=== INFORMATION SHOWN ===

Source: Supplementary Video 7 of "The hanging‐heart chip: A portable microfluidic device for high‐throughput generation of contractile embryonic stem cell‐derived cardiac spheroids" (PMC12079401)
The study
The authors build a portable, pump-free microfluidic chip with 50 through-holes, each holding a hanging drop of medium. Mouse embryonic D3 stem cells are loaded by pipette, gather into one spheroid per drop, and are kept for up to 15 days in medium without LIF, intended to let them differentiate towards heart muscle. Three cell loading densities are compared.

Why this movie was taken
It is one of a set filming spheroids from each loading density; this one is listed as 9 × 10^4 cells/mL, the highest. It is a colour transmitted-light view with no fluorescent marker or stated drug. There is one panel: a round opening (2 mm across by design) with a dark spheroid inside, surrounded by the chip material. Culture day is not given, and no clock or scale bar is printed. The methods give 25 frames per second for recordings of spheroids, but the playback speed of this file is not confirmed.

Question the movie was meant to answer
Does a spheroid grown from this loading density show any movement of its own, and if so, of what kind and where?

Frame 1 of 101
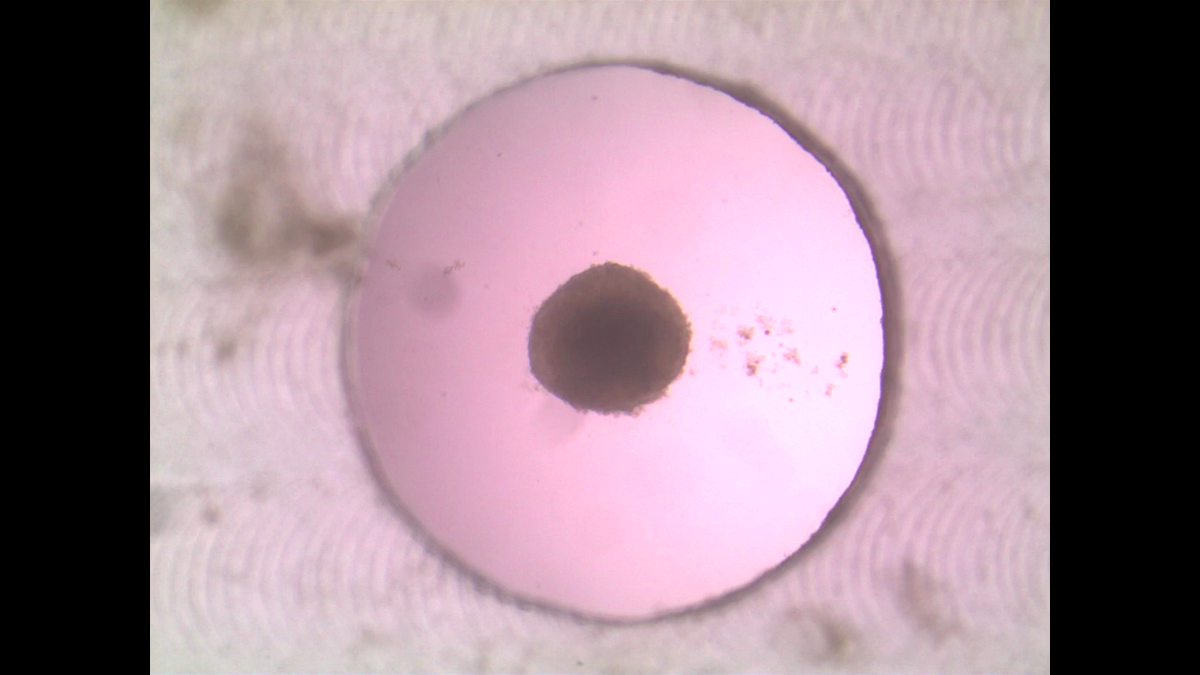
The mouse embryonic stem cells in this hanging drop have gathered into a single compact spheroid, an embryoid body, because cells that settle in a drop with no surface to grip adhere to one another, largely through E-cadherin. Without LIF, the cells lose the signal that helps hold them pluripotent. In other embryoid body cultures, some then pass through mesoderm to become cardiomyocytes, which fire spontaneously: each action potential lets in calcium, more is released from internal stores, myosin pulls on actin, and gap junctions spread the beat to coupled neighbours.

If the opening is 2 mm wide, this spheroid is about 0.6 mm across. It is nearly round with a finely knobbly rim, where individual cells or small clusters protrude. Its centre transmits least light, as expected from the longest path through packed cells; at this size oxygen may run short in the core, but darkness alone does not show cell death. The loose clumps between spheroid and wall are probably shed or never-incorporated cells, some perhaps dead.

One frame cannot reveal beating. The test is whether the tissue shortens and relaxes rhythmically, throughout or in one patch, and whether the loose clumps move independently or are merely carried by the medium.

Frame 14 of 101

===
=== INFORMATION SHOWN ===

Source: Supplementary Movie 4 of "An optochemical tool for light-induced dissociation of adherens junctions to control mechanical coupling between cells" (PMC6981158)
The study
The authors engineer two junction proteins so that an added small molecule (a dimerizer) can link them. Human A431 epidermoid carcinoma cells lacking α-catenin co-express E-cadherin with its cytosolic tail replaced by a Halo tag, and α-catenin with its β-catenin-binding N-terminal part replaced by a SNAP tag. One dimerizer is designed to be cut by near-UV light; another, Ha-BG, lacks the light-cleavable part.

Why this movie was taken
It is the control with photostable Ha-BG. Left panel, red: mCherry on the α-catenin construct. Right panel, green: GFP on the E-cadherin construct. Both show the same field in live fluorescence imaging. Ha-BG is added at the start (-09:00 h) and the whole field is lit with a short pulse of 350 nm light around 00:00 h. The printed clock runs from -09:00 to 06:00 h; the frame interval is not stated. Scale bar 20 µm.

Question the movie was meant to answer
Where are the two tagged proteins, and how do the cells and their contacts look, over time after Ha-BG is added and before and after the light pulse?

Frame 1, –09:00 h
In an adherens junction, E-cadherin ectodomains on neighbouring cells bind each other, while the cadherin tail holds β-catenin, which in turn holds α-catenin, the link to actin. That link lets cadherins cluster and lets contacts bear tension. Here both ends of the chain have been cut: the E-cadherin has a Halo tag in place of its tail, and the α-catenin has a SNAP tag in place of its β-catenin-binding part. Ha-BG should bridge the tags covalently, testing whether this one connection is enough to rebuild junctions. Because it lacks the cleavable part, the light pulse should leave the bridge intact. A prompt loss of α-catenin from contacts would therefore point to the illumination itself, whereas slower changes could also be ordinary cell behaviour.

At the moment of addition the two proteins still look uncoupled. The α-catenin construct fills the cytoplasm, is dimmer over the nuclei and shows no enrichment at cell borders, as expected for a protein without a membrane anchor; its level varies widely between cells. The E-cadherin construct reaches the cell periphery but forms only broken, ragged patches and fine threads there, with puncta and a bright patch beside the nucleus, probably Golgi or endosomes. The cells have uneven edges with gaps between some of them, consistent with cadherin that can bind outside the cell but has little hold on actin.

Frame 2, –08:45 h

===

• PROBLEM TO SOLVE:
Your response must be one number, namely how many lines of the data contain the string "Source".

• SOLUTION FOR THIS EXERCISE:
2